◆ **YOUR TASK**: Find and copy the lines in the records beneath this task that contain the word "embryos".

*** SOURCE DATA

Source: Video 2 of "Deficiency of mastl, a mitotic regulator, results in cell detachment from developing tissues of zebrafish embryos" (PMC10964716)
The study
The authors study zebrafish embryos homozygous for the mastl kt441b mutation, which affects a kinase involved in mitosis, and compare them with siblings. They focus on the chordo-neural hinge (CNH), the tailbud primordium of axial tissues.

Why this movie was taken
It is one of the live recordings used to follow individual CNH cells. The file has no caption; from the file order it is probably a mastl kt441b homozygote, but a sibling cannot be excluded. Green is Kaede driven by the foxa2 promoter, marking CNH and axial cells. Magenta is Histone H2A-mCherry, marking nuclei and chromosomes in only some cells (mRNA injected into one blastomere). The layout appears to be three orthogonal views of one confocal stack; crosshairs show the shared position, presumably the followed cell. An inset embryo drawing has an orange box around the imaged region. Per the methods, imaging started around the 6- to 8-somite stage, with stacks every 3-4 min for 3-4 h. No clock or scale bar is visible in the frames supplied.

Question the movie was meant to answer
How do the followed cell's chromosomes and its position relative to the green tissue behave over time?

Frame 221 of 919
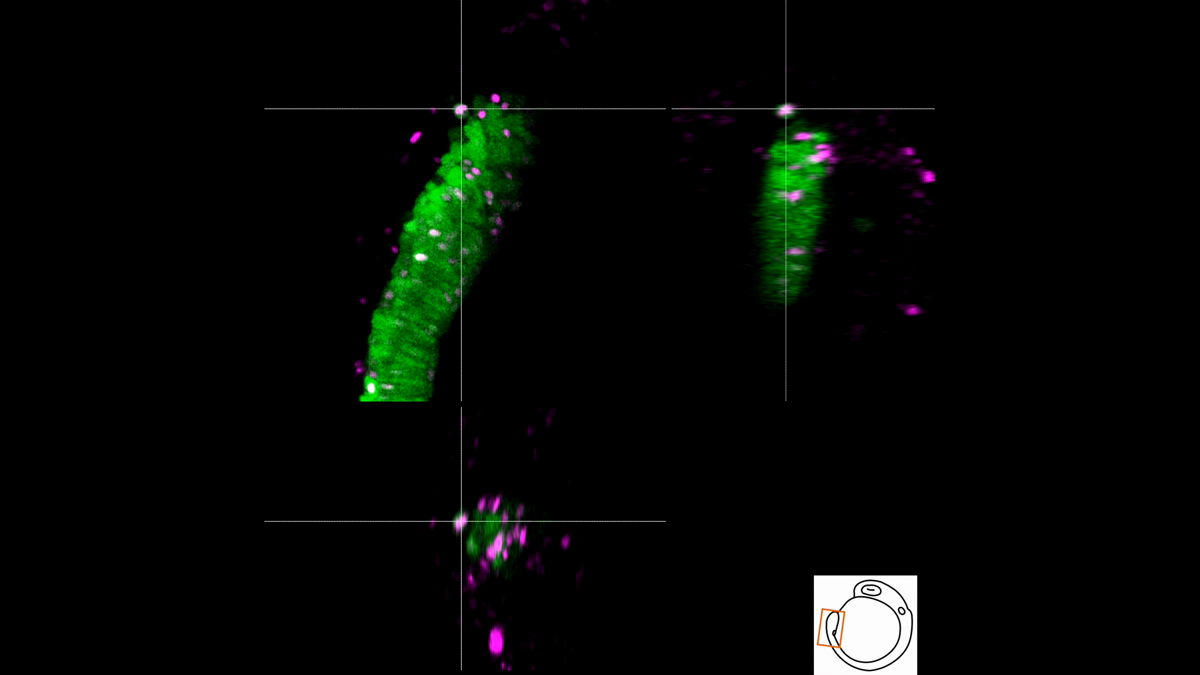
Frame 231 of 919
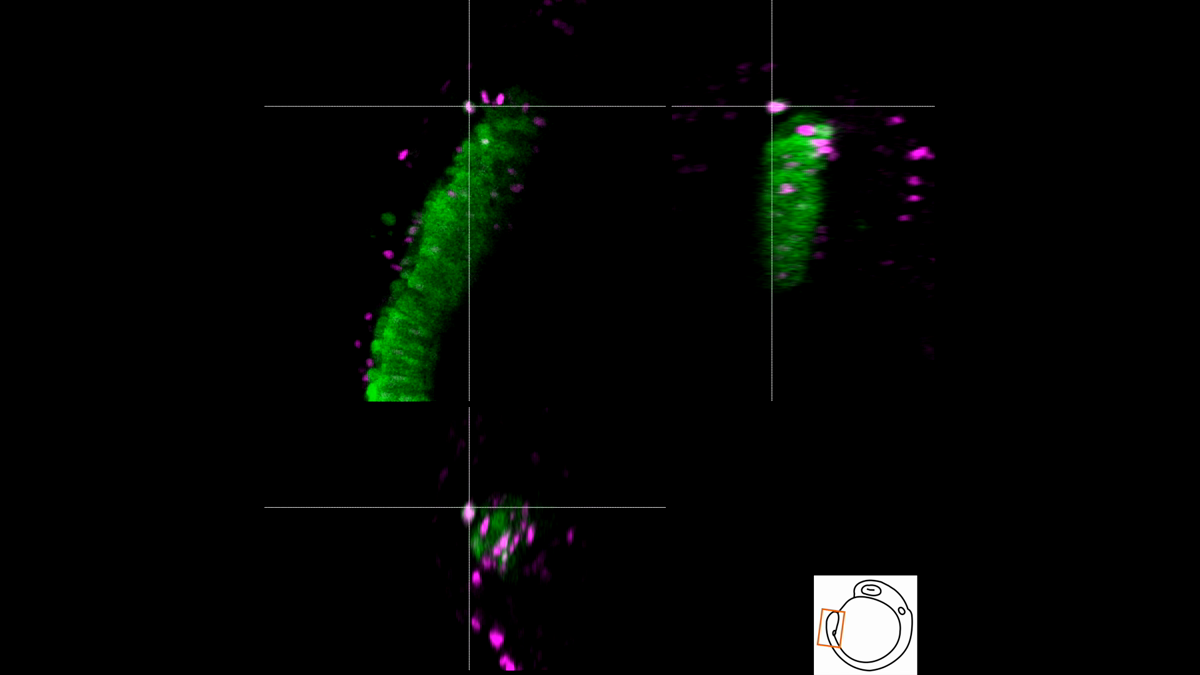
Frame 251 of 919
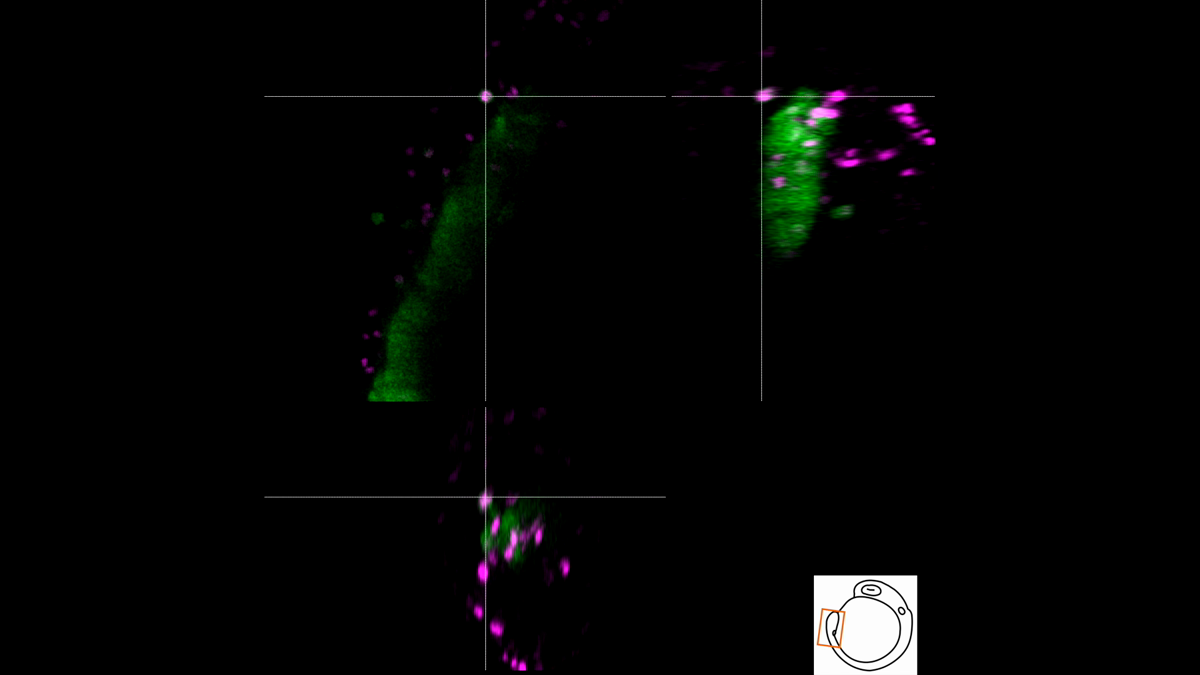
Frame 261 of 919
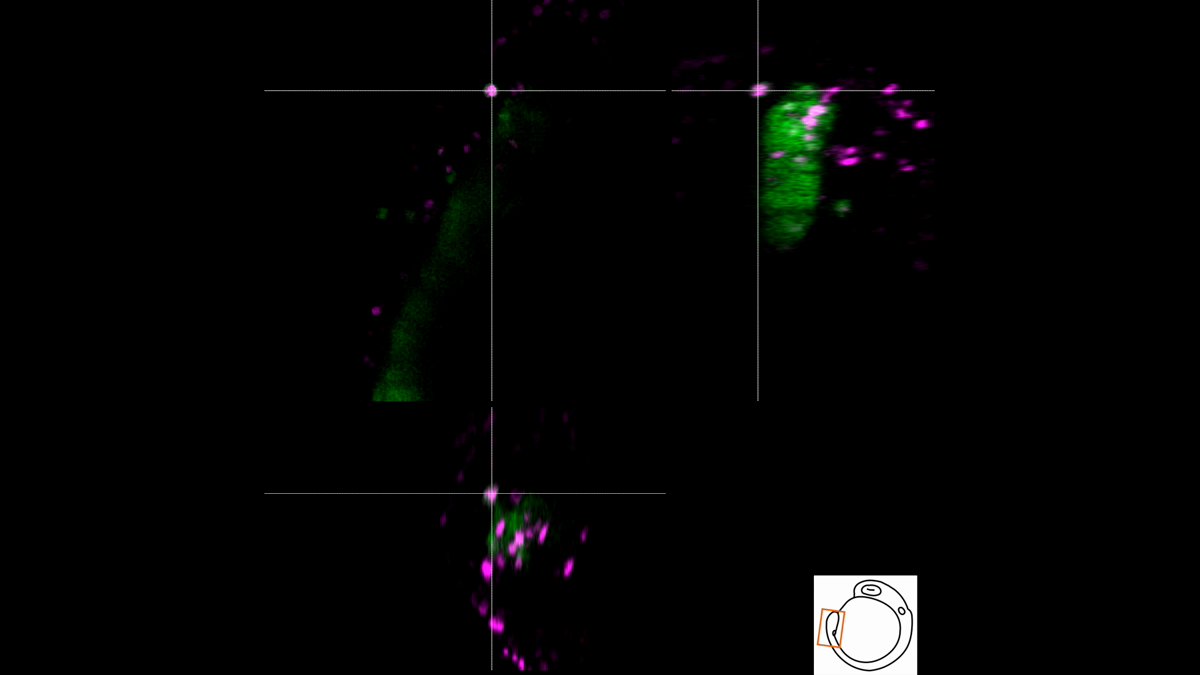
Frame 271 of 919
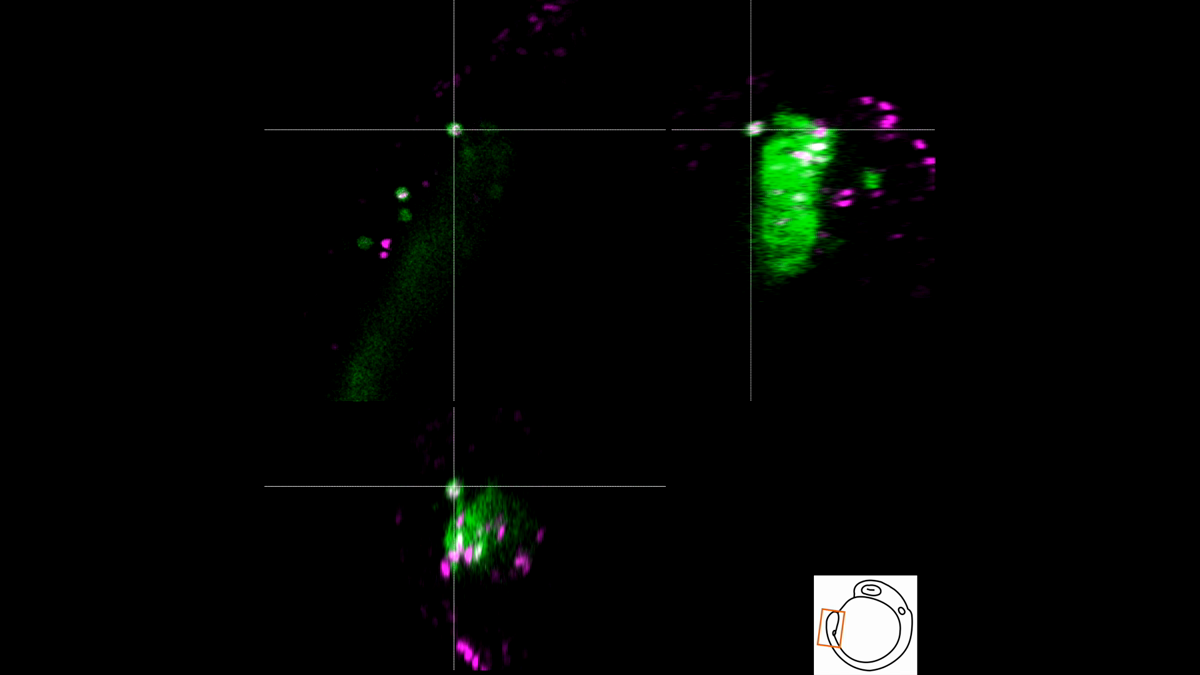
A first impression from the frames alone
A CNH cell leaves the axial rod, spends a long period outside it, then rejoins. Frames: the H2A-mCherry nucleus, with a Kaede rim, lies outside the rod from about 221. A dark gap is clear in side view and cross-section at 301-391. Contact resumes around 443-471, and the nucleus lies inside Kaede-positive tissue by 751-885. Inference: exit from the axis does not commit the cell, and it can be recovered by adhesion, a tether or tissue remodelling. A simple delamination or death model predicts one-way loss. A tracking switch where it meets a deeper neighbour (about 651-751) is the main weakness.

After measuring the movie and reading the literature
Stray embryo cell rejoins its tissue: already published
In a fish embryo with faulty cell division, one cell thrown out of the tail's midline tissue stays outside for over an hour and then goes back in, which the paper's own figure legend and supplementary tally already report.

A tailbud cell that leaves its tissue during a botched division appears to come back. That is what the first reader saw. It holds for one followed cell, and the authors already report it.

Two tests could not be run: no membrane label shows whether the whole cell left, and the raw stack is not available for blind retracking. One measurement also goes against certainty: at 705 to 715 the nucleus moves 12.4 px relative to the field, with two other nuclei 12-15 px away. The crosshair moved only about 4 px, so I think neighbours pulled the centroid, but I lower my confidence in identity to about 80%.

The movie holds 92 time points, ten frames each. Its length and images match Figure 5C, which gives 3.5 minutes per point and a mastl homozygote. In three-plane crops the nucleus is in the green rod until about frame 175 and outside from about 221. A dark gap is visible in side view and cross-section at 325-395, contact returns at about 425-455, and green surrounds the nucleus in every plane from about 705-725. The measured distance goes from about -20 px to +24 to +29 px and back to about -15 px; at 225-320 the two views disagree and were not used. The sister in Video 3 leaves and never re-enters by the same measure. None of the five other movies shows a clear return, four of them judged by eye only.

A switch of nuclei is not visible where a deeper neighbour touches the cell at 655-695, and the recentring at 721 is whole-field, leaving a 0.6 px residual.

How it returns is untested. First contact coincides with a local green outgrowth while the nucleus is almost still, but the edge measure is noisy and the outgrowth could be another loose cell. The sister's distance also shrinks, from about 80 to about 20 px, so general tissue movement may do part of the work.

The paper states in the Figure 5C legend that this daughter 'returned to the CNH'. Supplementary Figure 3 counts entry for 8 of 21 daughters: three after observed detachment, three already-detached mitotic cells (two still condensed) and two interphase cells that later died. Nearest other work is MDCK cells that escape confinement to divide and then return. Only the ambiguous outgrowth was not found in the parts read. I score this low: confirmed, and already in the source paper.

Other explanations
1) Tracking switch (~12%). For: a neighbour in contact at 655-695; 12.4 px residual at 705->715 with nuclei 12-15 px away. Against: crosshair stays on the bright resolved nucleus, depth steps <=5.5 px, recentring at 721 explained by field shift (0.6 px residual).
2) Cell body never left, or a dim tether (~10%). Against: no bridge visible at 325-385 with gamma lift. For: no membrane label, display clipping. Not testable.
3) Tissue movement over a largely passive cell (~35% as main cause of first contact; compatible with a real return). For: nucleus nearly still at 365-435 while the local edge approaches, and the sister is also approached. Against as sole cause: the nucleus later goes 726 -> 778 in depth against 761 -> 784 for the reference edge.
4) Axial blur (~6%): late frames are green around it in XY too; sister stays outside by the same measure.
5) One-way loss or death: contradicted for this cell if identity holds; true for others in the tally.

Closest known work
PMC10964716 (opened): same cell and movie, return stated and counted; no mechanism. PMC4696517 (passages opened): MDCK mitotic cells escape tight confinement and both daughters return; escape and reintegration called a basic property of epithelial cells. Same: mitosis-linked exit and return. Differs: in vitro micropillars, unperturbed mitosis. What is left as new: only the local green outgrowth before contact in one cell, which is ambiguous. Other searches were seen as titles and openings only and gave nothing closer.

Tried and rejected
Tracking switch: not seen in zoomed red crops, depth steps or field-corrected steps at the 631 and 721 recentrings, but 705->715 is left open. Depth-blur illusion: sister in Video 3 stays outside by the same measure. Drift in depth: reference edge 761-765 through 365-435. Automatic distance at 225-320 rejected as unreliable. Field-shift correlation fell to 0.45 at 275, so that step is weakly tested. A first version of the field-shift test failed on a software error.

******

◆ **RESPONSE TO THE EXERCISE**:
Source: Video 2 of "Deficiency of mastl, a mitotic regulator, results in cell detachment from developing tissues of zebrafish embryos" (PMC10964716)
The authors study zebrafish embryos homozygous for the mastl kt441b mutation, which affects a kinase involved in mitosis, and compare them with siblings. They focus on the chordo-neural hinge (CNH), the tailbud primordium of axial tissues.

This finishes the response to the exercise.